Ahora bien. Pese a las orejeras ideológicas que delatan, aquellos debates tienen algo que en el mundo de hoy ha sido barrido por, de un lado, la banalidad y la frivolidad, y, por otro, el oscurantismo académico: la preocupación por los grandes temas de la justicia y la injusticia, la explotación de los más por los menos, el contenido real de la libertad, cómo conciliar ésta con la justicia e impedir que sea sólo una abstracción metafísica, etcétera.
Nota LB:
Por una parte, nos llamó la atención una fotografía hogareña, en la que dos personas conversaban respaldadas – entre otras – por la fotografía en blanco y negro de Sartre. Aparecida en las redes sociales (Ana Sosa / Facebook, 14/12/12), nos hizo meditar sobre la suprema importancia mediática alcanzada por el hoy olvidado. Le escribimos a Ana en dos ocasiones, obteniendo la debida autorización para su publicación y la identificación de las personas en cuestión: Elisa Arráiz Lucca y Roberto Lovera de Sola, dueño de casa, departen bajo la cámara de Sosa.
Por otra, casualmente, Vargas Llosa después escribe sobre el agitador de Paris del ’68, como antes lo fue – devenido profeta – de los movimientos insurreccionales latinoamericanos, a raíz de la defensa personal y escrita del proceso cubano. Por ello, ejemplificándolo, recordamos y traemos a colación un comentario suelto, publicado en Crítica Contemporánea, Caracas (nr. 5 de mayo-junio de 1961). Sin dudas, tamaña demostración de amistad, generó muchísimos amigos en este lado del mundo que, sobrevivientes, ya ni lo mencionan.
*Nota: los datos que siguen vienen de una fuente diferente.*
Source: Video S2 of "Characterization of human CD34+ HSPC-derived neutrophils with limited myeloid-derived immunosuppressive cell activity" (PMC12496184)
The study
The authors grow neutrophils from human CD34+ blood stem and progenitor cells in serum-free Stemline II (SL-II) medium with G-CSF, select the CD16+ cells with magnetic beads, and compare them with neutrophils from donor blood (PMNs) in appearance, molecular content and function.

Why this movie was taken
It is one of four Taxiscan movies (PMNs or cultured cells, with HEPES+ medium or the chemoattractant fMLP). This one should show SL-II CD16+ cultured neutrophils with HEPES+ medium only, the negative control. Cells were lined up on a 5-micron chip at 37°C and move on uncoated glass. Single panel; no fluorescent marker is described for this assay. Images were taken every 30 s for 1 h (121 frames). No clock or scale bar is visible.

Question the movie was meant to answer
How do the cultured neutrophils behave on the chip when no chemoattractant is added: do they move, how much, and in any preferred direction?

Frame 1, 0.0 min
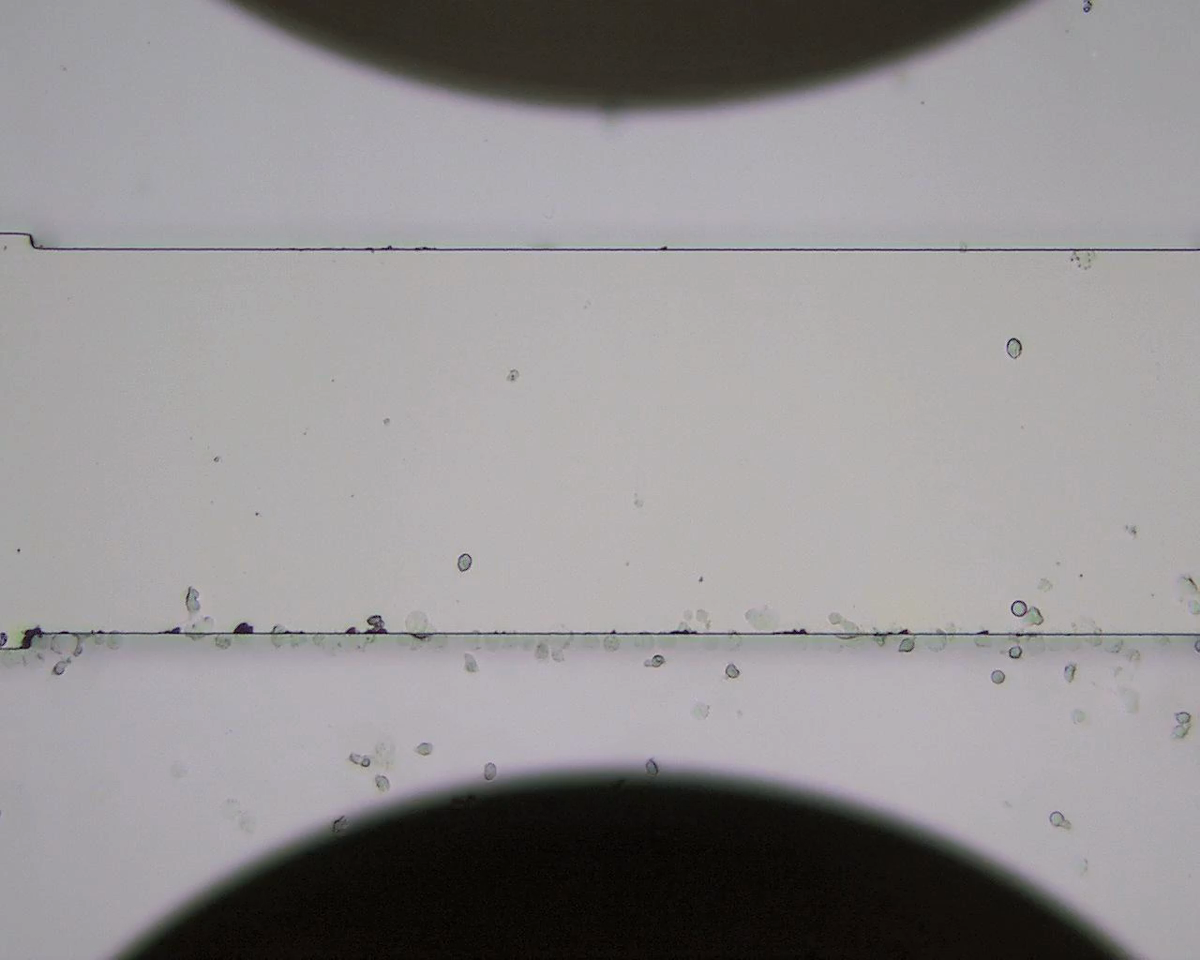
These are probably neutrophils grown from CD34+ progenitors and selected for CD16, a marker of late maturation, now being tested for whether they crawl without a chemical cue. Most sit along the loading edge of the chip or in the deeper compartment behind it. Ahead of them lies a terrace, probably about 5 µm deep, leading to the opposite compartment, where fMLP would be added in the stimulated version. Entering so shallow a gap would squeeze a cell of neutrophil size.

In neutrophils generally, fMLP binds the Gi-coupled receptor FPR1. PI3K and Rac signalling then drives actin assembly at the front, while RhoA and myosin II contract the rear. With HEPES+ medium alone there should be no imposed gradient, so any crawling would come from spontaneous polarity or from contact with glass and confinement, and should lack a shared direction.

At the start, the population is mixed. Some cells are round with sharp refractile rims, suggesting little spreading, while others are pale and irregular, probably flattened on the glass. A few pale cells already lie just inside the terrace, and isolated round ones lie farther in. One frame cannot tell whether these crawled there or were carried in during loading, so their positions are the baseline, not evidence of migration.

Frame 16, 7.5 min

Finalmente, de arriba hacia abajo, nos hicimos de varias ilustraciones: la de Manuel Vicent (El País), seguida por las de un autor desconocido (tomada de la red), Ugo (El Nacional), y otro autor insuficientemente identificado, que apareció en Crítica Contemporánea, Caracas (nr. 1 de mayo-junio de 1960), con un texto de Juan Nuño sobre el teatro sartreano, seguramente comprendido en un libro ulterior sobre el francés, publicado – si mal no recordamos – por la UCV. Empero, es necesario observar la meritoria ilustración de Vicent que contrasta con el igualmente ocupado Ugo, a quien admiramos aunque evidentemente sólo confía en el trazo acostumbrado, sin el ingenio de sus ya antiguos atrevimientos: referido en el blog con anterioridad, es el riesgo de trabajar con los artículos de don Mario aparecidos con anterioridad en diferentes latitudes.